這時,祖大人有請。兩人見過上司落座,祖大人拿出信箋,說道:“範大人來信了。他欲恢複祖宗之法,逐本清源,綱紀再振。”展昭說:“本朝高抬祖宗之法,官員間多陽奉陰違,沒人敢說,如今的形勢比起立國之時,大相徑庭,可施政之策卻不能順勢改變,不是好事。”祖大人說:“正是如此,變法規模過大,阻力重重。依我看,《易經》中有革卦也有鼎卦。除舊布新當然好,但若改革不慎,三足不穩,至鼎折足,悔則晚矣。”趙虎說:“講這些大道理沒用,讓老百姓活命是真格的。你們總說朝廷這不好那不好,朝廷不招募流民做士兵,這一大群人怎麽活?能不生事嗎?他們一生事,倒黴的不光是朝廷,還有百姓。”祖大人說:“範大人有心招募人才,不知你們二人有何打算?”展昭說:“戴罪之人,兵役結束之時,返回故裏。”趙虎說:“早就有人說過,這世道,最不缺的就是能人。我不是能人,我不去。”祖大人笑問:“京城富貴鄉,誰不稀罕,就你們與眾不同。”趙虎說:“京城本來就非富即貴,但凡稍微站住了腳的,便開始自大膨脹,目中無人,眼中有利,任性妄為,沒人事桑稼,隻知道侍權貴,這會兒一變法,更是亂了,我不去淌這渾水。”
興慶府。
今天的陽光溫熱,雖然照耀不到她身上,可照到了小草身上。安平躺在地上,無事可做,聽聽自己心跳的聲音,聽聽小草抽芽的聲音。長期的饑餓讓人抑鬱。原本提不起精神,鬱鬱不歡的,驚喜的是,這一餐多了一塊餅,是熱的。一塊餅吃下去,安平覺得好滿足,充滿了希望,竟然回憶起少年時五彩斑斕的生活。這時她隱約聽到外麵爭吵之聲,有個女人叫嚷說:“你給她的折磨已經夠多了……”安平正屏息竊聽,響起沉重腳步,都監驟然來到近前,開了牢門,罩上頭套,拉扯著往外走。安平驚惶無措之時,傳來山遇大師的聲音:“越是無助時越要警覺,萬不要陷入絕望,不要喪失任何機會……”

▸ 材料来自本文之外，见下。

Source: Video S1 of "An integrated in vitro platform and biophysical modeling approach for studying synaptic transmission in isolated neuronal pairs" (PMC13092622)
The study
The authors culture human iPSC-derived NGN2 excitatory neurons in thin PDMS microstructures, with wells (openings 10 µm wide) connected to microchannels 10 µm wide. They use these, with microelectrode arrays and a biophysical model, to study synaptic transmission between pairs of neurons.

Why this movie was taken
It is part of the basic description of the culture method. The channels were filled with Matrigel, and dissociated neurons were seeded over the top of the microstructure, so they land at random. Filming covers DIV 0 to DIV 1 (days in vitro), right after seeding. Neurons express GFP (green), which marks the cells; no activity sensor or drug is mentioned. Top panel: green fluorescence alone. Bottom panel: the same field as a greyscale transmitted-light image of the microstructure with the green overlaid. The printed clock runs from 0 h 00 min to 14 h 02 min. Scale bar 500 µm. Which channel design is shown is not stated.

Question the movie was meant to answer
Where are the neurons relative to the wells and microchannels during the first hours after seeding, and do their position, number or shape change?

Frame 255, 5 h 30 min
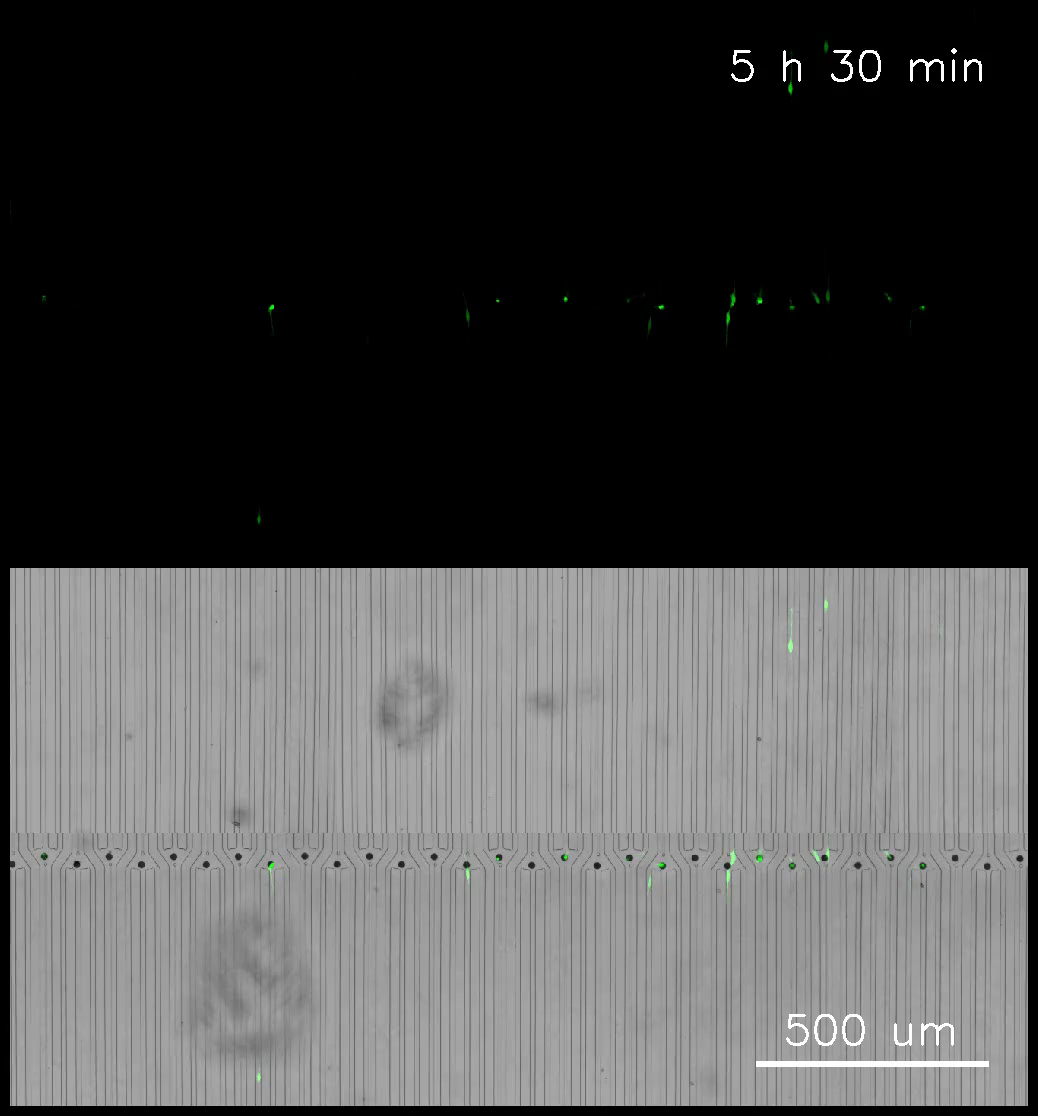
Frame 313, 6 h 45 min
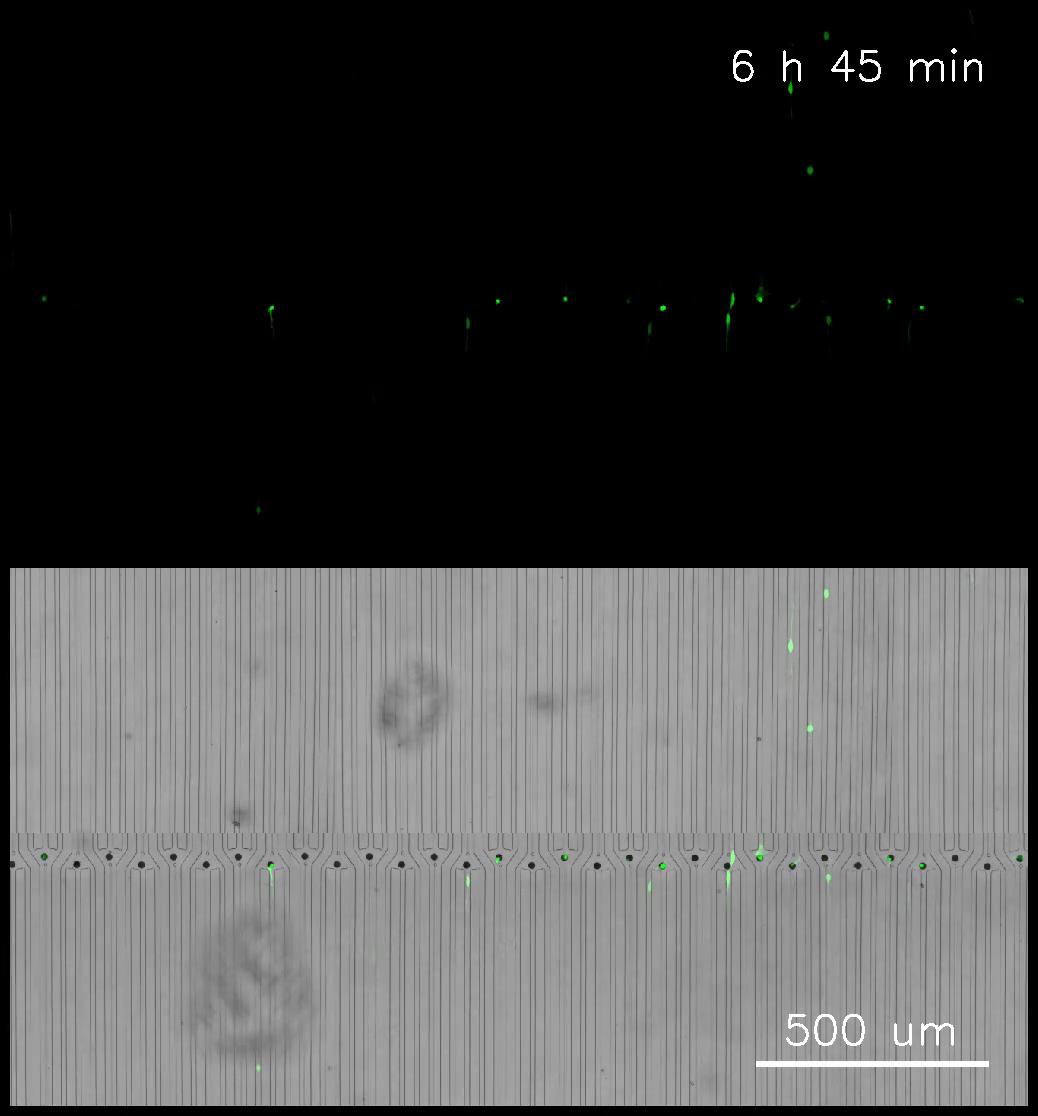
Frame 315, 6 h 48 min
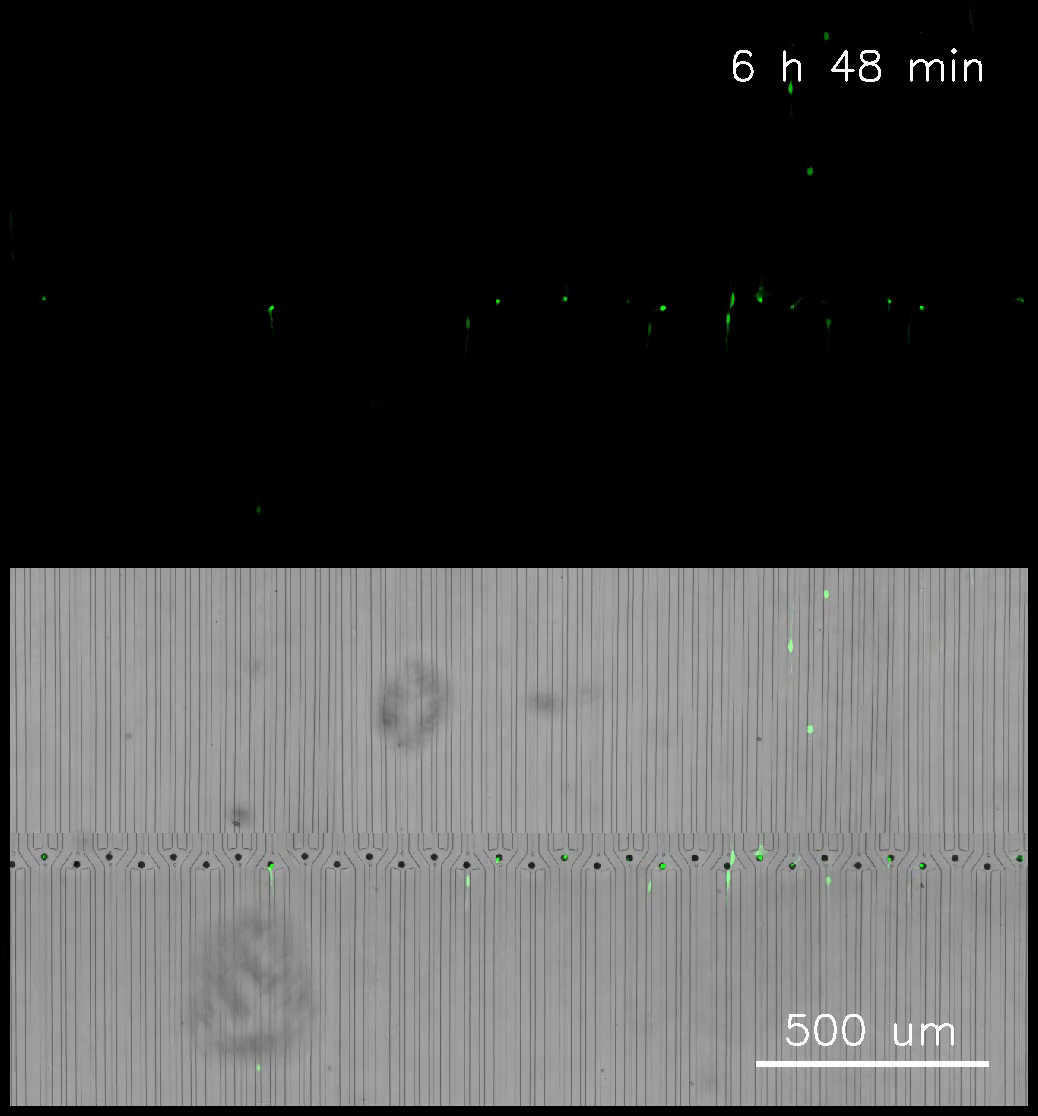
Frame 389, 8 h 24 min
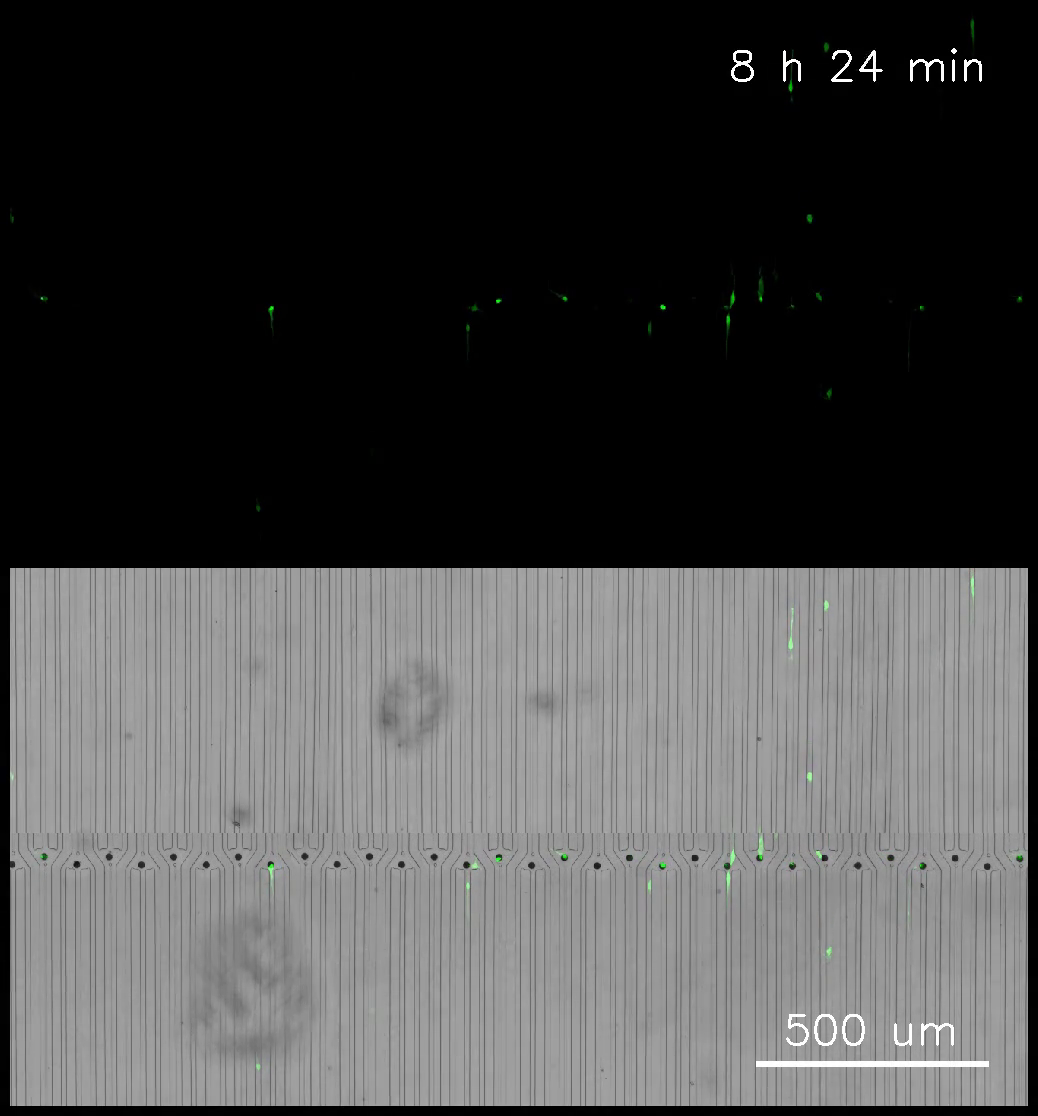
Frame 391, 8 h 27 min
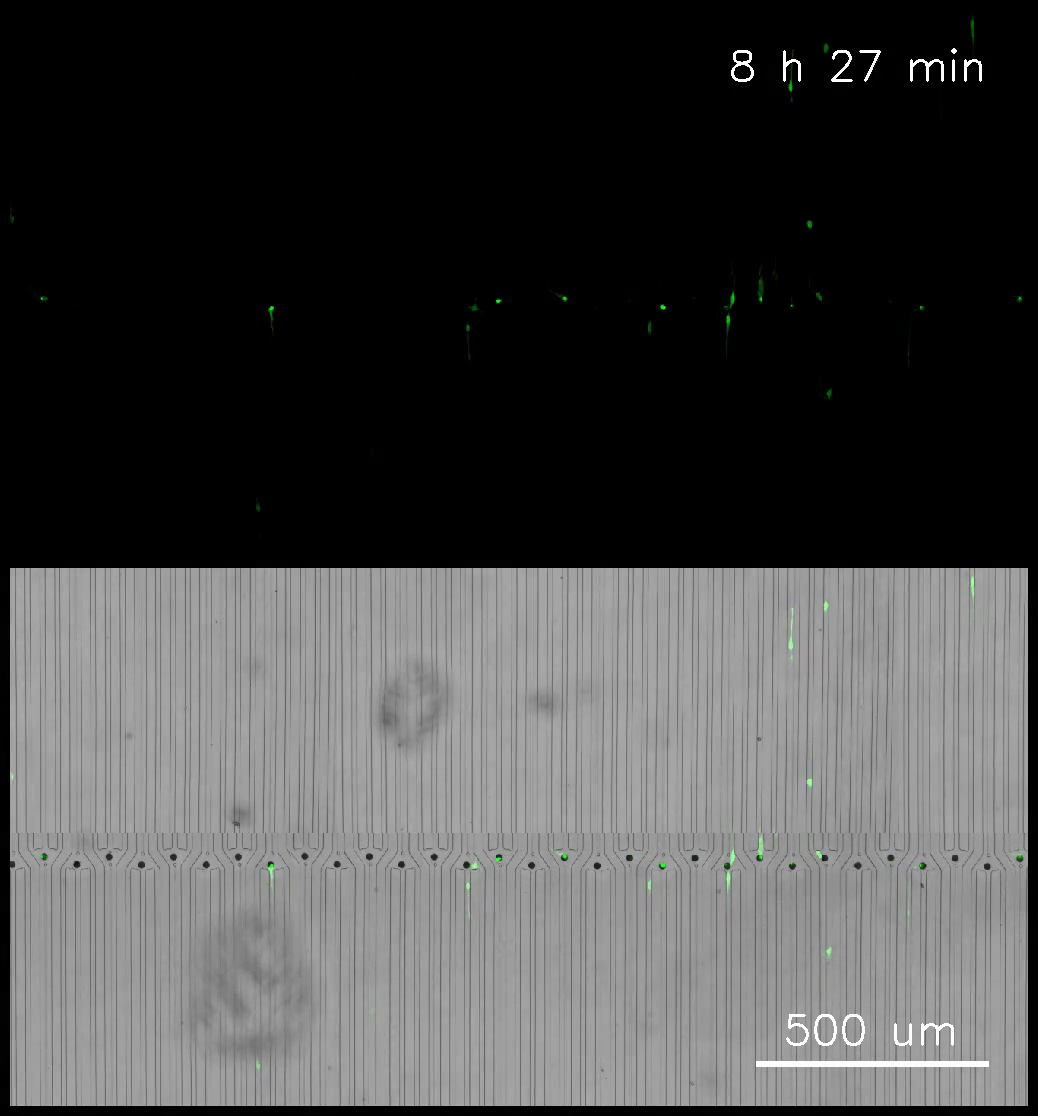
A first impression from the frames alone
A neuron runs about 270 µm at up to 6–7 µm/min, rounds up for over an hour, then returns fast with no clear leading process. Seen: the cell leaves its well after 5 h 30 min with a tapered front, stops as a compact body at 6 h 45 min, holds still, then returns at about 5 µm/min. Other cells do not move at the same time. Known: nucleokinesis usually follows a leading process and averages about 2 µm/min within steps in neocortical neurons [PMC2440755]; confinement can trigger contractility-driven motility in embryonic progenitors [PMC4328143]. Inference: a plated neuron may be able to use a weakly adhesive, contractile mode in a 10 µm channel. It may also be an incompletely differentiated or non-neuronal GFP cell, or be pushed by local flow.

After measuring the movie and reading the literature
One neuron sprints, rounds up, then reverses
In the first day after plating, one human stem-cell-derived neuron in a narrow gel-filled channel ran about 280 µm at up to 7 µm per minute, sat still as a small round body for over an hour, then ran back with only a short visible front, although the same cell showed a longer front process on two of its five runs.

First, what could not be tested: there are no beads, no myosin inhibitor, no membrane label and no identity stain for this cell. Flow in its own branch, mechanism and cell type therefore stay open. The claim rests on one cell in one movie.

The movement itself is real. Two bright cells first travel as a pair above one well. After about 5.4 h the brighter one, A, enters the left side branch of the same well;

頌詠著山遇大師的囑咐,安平被推進一扇門裏,押送她的人消失了。她雙手自由,扯下頭套,環視四周,是一間有門有窗的屋子,窗前有陽光透射進來。安平頓時安心了,不去推那門,反而愉快地走到窗前,站進陽光,前後轉身,讓光熱均沾周身。
安平正沉浸在享受中。這時門開了,走進一髡發少年,單耳垂環,看模樣十五六歲,那樣子似哪裏見過。安平看著他,他也盯著安平。他開了口,一副成年腔調:“記住我,我救了你。”安平問:“你是誰?”少年說:“我是寧令哥。我父皇要你的命,如果不是我,你已經被推上斬頭台了。”安平狐疑問道:“他要殺我,你能救得了?”少年說:“我是唯一的皇位繼承者,誰不怕我?”安平問:“為什麽救我?”少年靠近,目光熱烈說:“我讓父皇把你要來,還沒看一眼就死了,我不甘心。”安平後退幾步,心生戒備,問:“你讓他要我?”少年說:“你不記得?延州城外,我見過你。”安平回憶起來,果然是當初巧遇的黨項探子。安平問:“你怎麽認識我?”少年說:“我見過你的畫像。你很幸運,遇到了我。”安平冷臉說道:“何其不幸,遇到了你!”少年皺了皺眉,說:“我父皇不要你了,你在這裏沒有立足之地,隻能依靠我!”安平堅定說道:“我不依靠任何人。你滾出去。”少年眼露凶光,口出狎語,欲摟抱安平腰身。安平側身,少年撲空,擦身而過,安平向他肩膀穴位重重一捏,少年哎呀一聲,撞到柱子上。此時,帶刀擁盾的武士闖入,並不管寧令哥,押上安平走了。寧令哥一見武士闖入,知道不好,速尋母親野利皇後去了。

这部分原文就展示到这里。